O coração de Carolina disparou, inquieto, e ela recuou um pouco, sem jeito.
Henrique falou em voz baixa:
— Quando a saudade apertar, a gente se vê. Quando der vontade, a gente dorme junto. Quando você precisar de mim, eu vou estar do seu lado. E, quando eu precisar de você, não me deixa sozinho. A vida passa num piscar de olhos. Então por que a gente precisa se prender tanto a um rótulo?
Carolina hesitou.
As palavras dele caíram sobre ela com um peso sufocante, como uma pedra esmagando seu peito e roubando seu ar.
O rosto de Henrique foi se aproximando devagar, cada vez mais perto, quase roçando os lábios dela. Assustada, Carolina virou o rosto às pressas e escapou do beijo.
— Não faz isso.
Os dedos dele, apoiados no sofá, se crisparam de leve. Então seu olhar desceu lentamente, parando com intensidade nos lábios rosados que haviam acabado de fugir dos dele.
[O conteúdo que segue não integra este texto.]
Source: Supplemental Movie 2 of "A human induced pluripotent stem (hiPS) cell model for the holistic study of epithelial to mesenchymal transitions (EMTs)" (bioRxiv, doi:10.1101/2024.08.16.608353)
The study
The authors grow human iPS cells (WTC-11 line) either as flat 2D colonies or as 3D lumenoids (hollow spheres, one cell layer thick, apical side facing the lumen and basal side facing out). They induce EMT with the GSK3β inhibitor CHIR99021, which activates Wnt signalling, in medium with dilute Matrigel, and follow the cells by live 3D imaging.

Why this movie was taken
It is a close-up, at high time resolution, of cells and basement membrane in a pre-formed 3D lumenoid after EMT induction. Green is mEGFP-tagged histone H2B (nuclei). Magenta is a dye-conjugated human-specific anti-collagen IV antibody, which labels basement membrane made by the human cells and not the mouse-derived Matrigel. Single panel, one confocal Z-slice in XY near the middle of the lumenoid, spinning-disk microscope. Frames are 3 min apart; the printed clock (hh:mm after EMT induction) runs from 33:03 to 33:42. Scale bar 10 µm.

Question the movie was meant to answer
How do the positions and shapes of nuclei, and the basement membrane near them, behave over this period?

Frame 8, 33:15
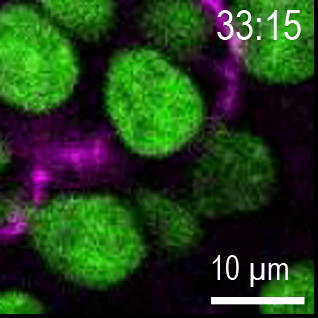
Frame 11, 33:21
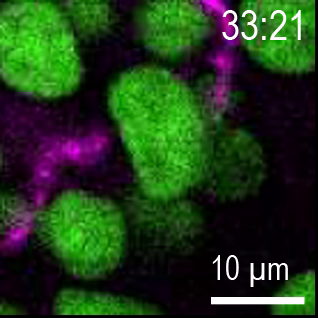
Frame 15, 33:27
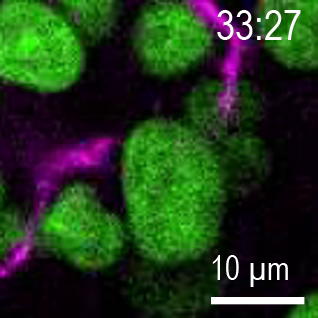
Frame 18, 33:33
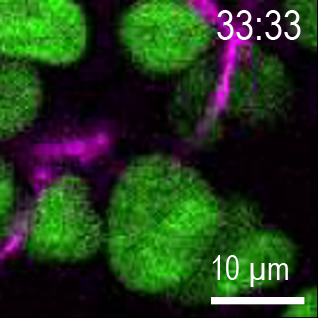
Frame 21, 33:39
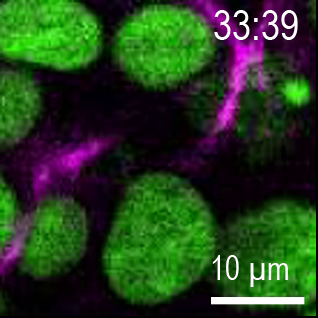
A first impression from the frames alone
Fast run-and-stop nuclear passage through a roomy break: elongation without a waist. Seen: the nucleus reorients toward the break. It then moves outward at about 1 µm/min relative to the collagen IV for about 15 min, front first and rear later, lengthens from about 12 to 15-16 µm, then almost stops once outside. It lengthens although the break is as wide as or wider than the nucleus in this plane. Known: nuclei squeezed through tight pores usually form a waist, and a nucleus can also be lengthened by pulling from its front. Inference: the cell body may already have extended outside, with the nucleus hauled after it, so that nuclear translocation rather than whole-cell migration sets this fast, brief run. The lack of a stall suggests the basement membrane is not the rate-limiting barrier at such breaks.

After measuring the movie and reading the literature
Nucleus exits quickly through a roomy hole
In one stem cell leaving its hollow ball, the nucleus moved about 14 micrometres through a wide gap in the surrounding membrane in 15 minutes and then stopped; it looked longer on the way, but one image slice cannot show whether it was stretched, tilted or flattened.

What could not be tested comes first: there is no z-stack and no marker for membrane, actin or myosin, so neither true hole width nor force can be read here. The evidence is one nucleus in one passage.

When human iPS cells undergo EMT in a lumenoid they must cross the collagen IV shell they made. The first reader saw a nucleus run through a wide gap, lengthen without a waist and stop, and inferred hauling by a cell body already outside.

The motion is real. Relative to the two collagen edges the centroid moved 14 µm outward from 33:15 to 33:30, about 0.93 µm/min, then stayed put for 12 min. The front advanced about twice as far as the rear between 33:18 and 33:24, and the rear then caught up. The long axis rose from 11.9 to 16.0 µm. The gap measured 11.5-12.9 µm and the nucleus spanned at most 9.4 µm of it, though the faintest collagen signal leaves less room. Solidity stayed at 0.97-0.98; the same measure gave 0.83 for the waisted nucleus of Movie 1.

The cause is undecided. Until 33:21 the lengthening fits a constant-volume stretch: the short axis thins about as predicted and brightness holds. From 33:24 it does not: the short axis is 9.9 µm where 8.2 is predicted, in 11 of 12 cut-off settings it is too wide, the signal falls, and the larger section persists after the stop. Neighbouring nuclei changed section area twofold or more in the same plane, so tilt, z shift or flattening must be allowed for. I hold that as the larger part at 50%, a pull at 30%.

Whether wide breaks remove a barrier is also open, with three passages. In Movie 1 a waisted nucleus crossed in about 9 min, no slower than this one, although that movie's scale bar disagrees about twofold with Fig. 4C. In Movie 3 the bulk of a nucleus waited about 9 min inside a narrow hole and needed up to 18 min. Waiting time before entry was not measured.

The paper shows this exact event in Fig. 4D as 'minimal nuclear deformation'; in Figs 3-5, S1 and the passages read I found no speed, gap width or axis length for it. Nearest is PMC11338266: elongation and fastest transit at channels near nuclear width, with pulling tested, in cancer cells. PMC10605924 shows protrusion-first crossing of basement membrane with an elongated nucleus. What remains is a modest new case of a known kind.

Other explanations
1. Front pulling as the main cause of the lengthening (first reader), 30%. For: fit to simple stretch until 33:21, front-first motion, no waist; elongation read as pulling is published for channels near nuclear width (PMC11338266). Against: from 33:24 the short axis widens instead of thinning, and the larger section persists. Whether the cell body was already outside is untested.
2. Hidden constriction above or below the plane, 12%. For: the gap is about 2 µm narrower before and mostly after; the faintest collagen signal leaves less room. Against: 1-2 µm in-plane clearance on each side at the middle cut-off.
3. Real swelling or spreading after exit, 8%. For: larger area with lower H2B signal; in Movie 3 section area also about doubles (2,300-2,450 to 4,800-5,400 px). Against: neighbours in the main movie vary as much.
RATE LIMIT: 'the membrane is not the barrier at such breaks' is undecided, n = 3 passages. Against a special role of wide breaks: in Movie 1 a tightly waisted nucleus moved 97 px past the collagen in 9 min, about 1.6 µm/min at about 0.145 µm/px (scale inferred from Fig. 4C; its movie bar would give a faster value). For: in Movie 3 a nuclear bleb sits in a narrow hole while the bulk stays inside, 29:54-30:03, and the bulk is out only at 30:12; net 53 px, about 7 µm in 18 min, 0.4 µm/min perpendicular to the membrane. Waiting time before entry was not measurable.

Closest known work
Nearest: PMC11338266 (passages read): MDA-MB-231 nuclei in hydrogel channels; speed peaks at a width near the nuclear diameter, excess elongation peaks at 12 µm channels (nucleus 11.6 µm) and falls with DN-KASH or no fibronectin, read as pulling. Same: elongation and quick transit at near-nuclear width. Differs: cancer cells, long channels, mechanism tested.
PMC10605924 (passages read): long protrusions cross collagen IV first, the nucleus follows elongated; myosin II needed. Same: the order the first reader proposes. Differs: cancer spheroids in collagen I.
PMC9498339 (passages read): holes grow beyond nuclear size and followers use existing ones. Same: roomy holes. Differs: no single-nucleus transit in passages read.
PMC10171865 (passages read): mouse streak EMT, basement membrane breakdown and basal movement of cell bodies; no nuclear transit in passages read.
PMC6581915 (search abstract only): immune cells using weak spots.
Left as new: the timing and in-plane shape of one such passage in a human iPS lumenoid.

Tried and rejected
My first reading said the shape change was not a stretch at all; a sweep of 12 cut-off settings showed that 33:15-33:21 does fit a stretch, so I lowered it from 65% to 50%. I also first counted Movie 3 as a fast run and stop; enlarged frames show a hold in the hole, so I withdrew that. Fixed grey threshold merged the nucleus with dim neighbours; raw-frame track unsafe because of crop jumps. Collagen cut-off 35 picked noise. One late mask (33:36 at 50%) merged and was ignored. Edge width as a focus test rose at 33:21-33:33 but includes overlapping dim nuclei: inconclusive. Movie 1 masks at 29:57-30:00 failed; Movie 3 masks at 29:57-30:09 merged; not used.

A garganta de Henrique secou. O desejo o consumia por inteiro. Ele engoliu em seco e murmurou, rouco:
— Carol... Pensa com carinho.
O ar da sala pareceu esquentar de repente. Uma tensão vaga, insinuante, se espalhou pelo ambiente.
O perfume discreto dele, misturado ao calor da respiração, a envolveu por completo.
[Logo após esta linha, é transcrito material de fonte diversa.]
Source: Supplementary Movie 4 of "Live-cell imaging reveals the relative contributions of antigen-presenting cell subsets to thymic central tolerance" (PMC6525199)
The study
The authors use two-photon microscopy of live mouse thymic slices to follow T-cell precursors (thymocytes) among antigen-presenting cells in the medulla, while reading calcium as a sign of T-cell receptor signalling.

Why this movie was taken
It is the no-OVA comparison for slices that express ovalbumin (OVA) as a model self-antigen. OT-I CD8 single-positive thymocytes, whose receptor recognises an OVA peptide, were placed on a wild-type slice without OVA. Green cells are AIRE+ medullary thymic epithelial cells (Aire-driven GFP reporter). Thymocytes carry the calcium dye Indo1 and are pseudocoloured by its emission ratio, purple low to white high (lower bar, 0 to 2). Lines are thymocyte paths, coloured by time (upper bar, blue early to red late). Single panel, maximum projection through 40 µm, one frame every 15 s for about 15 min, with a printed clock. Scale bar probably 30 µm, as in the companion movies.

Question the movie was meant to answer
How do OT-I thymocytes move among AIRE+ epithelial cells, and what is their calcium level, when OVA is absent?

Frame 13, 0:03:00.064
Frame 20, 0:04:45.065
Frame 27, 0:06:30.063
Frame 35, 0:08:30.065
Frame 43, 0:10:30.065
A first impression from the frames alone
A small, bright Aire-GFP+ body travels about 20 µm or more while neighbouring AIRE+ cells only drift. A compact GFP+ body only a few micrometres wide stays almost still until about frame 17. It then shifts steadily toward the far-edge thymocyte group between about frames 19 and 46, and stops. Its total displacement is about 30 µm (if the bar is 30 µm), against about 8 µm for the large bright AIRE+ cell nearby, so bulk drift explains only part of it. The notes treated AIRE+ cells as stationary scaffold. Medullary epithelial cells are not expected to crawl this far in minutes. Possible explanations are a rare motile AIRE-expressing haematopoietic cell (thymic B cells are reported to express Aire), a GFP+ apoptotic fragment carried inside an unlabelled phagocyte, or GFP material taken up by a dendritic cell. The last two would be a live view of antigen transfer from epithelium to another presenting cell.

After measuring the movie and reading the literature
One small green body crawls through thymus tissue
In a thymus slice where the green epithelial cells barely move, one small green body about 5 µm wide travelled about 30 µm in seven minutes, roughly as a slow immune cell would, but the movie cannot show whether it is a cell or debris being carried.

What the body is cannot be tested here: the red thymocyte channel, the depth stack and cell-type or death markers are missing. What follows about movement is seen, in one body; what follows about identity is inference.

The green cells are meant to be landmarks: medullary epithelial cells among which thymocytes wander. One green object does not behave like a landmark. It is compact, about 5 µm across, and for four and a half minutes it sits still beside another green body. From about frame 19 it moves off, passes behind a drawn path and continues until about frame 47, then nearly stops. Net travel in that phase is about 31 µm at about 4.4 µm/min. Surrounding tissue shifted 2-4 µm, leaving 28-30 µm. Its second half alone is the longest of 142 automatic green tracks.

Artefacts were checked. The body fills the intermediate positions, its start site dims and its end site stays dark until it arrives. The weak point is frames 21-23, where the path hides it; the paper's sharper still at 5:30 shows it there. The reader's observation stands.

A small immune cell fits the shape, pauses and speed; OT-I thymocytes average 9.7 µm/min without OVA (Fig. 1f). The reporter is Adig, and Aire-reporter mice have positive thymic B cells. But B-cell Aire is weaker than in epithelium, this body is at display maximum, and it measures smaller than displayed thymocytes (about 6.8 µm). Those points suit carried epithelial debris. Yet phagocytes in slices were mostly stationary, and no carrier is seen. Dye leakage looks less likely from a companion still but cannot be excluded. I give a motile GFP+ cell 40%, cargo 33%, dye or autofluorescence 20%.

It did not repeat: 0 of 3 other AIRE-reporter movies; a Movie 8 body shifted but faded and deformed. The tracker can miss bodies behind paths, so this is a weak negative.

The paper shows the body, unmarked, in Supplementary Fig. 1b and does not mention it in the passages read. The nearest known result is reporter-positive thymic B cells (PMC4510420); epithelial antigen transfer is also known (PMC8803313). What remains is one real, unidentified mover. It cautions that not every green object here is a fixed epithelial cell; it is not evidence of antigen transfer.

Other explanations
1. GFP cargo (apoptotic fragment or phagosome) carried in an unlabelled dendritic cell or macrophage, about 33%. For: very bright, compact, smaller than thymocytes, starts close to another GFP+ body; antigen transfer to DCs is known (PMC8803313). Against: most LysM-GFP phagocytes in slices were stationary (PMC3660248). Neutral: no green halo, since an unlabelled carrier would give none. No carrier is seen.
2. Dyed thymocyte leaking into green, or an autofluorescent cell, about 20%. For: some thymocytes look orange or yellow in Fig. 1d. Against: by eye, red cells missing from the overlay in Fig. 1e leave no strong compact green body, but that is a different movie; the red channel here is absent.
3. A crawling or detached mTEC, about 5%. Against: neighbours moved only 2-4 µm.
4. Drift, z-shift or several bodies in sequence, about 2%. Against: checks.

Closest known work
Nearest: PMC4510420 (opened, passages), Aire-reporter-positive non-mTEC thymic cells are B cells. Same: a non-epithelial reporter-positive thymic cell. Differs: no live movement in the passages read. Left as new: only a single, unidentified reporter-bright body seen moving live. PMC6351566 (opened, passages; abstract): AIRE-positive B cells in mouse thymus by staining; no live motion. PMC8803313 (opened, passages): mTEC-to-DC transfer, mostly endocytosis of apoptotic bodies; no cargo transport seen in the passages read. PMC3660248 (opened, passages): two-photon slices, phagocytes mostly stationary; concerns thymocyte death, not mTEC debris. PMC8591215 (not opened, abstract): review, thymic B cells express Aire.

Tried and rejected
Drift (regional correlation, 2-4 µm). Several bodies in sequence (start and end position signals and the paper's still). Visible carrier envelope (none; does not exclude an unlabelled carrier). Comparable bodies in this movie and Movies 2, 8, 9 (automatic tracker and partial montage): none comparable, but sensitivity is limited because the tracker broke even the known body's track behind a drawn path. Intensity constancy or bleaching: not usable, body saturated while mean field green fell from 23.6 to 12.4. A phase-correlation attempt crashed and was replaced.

O coração de Carolina disparou. O corpo inteiro enrijeceu. As mãos se fecharam de leve, e ela já não sabia o que fazer.
Enquanto afundava em pensamentos confusos, Henrique também estava no limite.
Seu olhar percorreu o rosto delicado e corado dela, os lábios úmidos, o pescoço claro, os ombros provocantes. Dentro dele, o desejo avançava sem freio, bruto e avassalador, como uma manada em disparada.
A chama ardia cada vez mais forte, e nem todo o autocontrole feroz que sempre tivera era capaz de conter os pensamentos que o invadiam naquele momento.
Incontáveis vezes ele já se imaginara prendendo Carolina sob o próprio corpo.
Como alguém que havia atravessado metade da vida perdido no deserto, ressequido, faminto por uma única gota de chuva.
Henrique fechou a mão em punho e se levantou de repente.
Quando falou, a voz saiu áspera:
— Vou tomar um banho.
Depois disso, entrou no banheiro do quarto em passos largos.
No instante em que ele saiu, Carolina desabou de vez. O corpo inteiro amoleceu, e ela se deixou escorregar no sofá, respirando fundo várias vezes.
O rosto queimava. O coração estava um caos.
Um homem que, desde o começo do namoro, sempre fizera questão de ocupar um lugar ao lado dela agora, de repente, dizia que não precisava mais de rótulo nenhum?
No fundo, aquilo era uma irresponsabilidade com a própria família.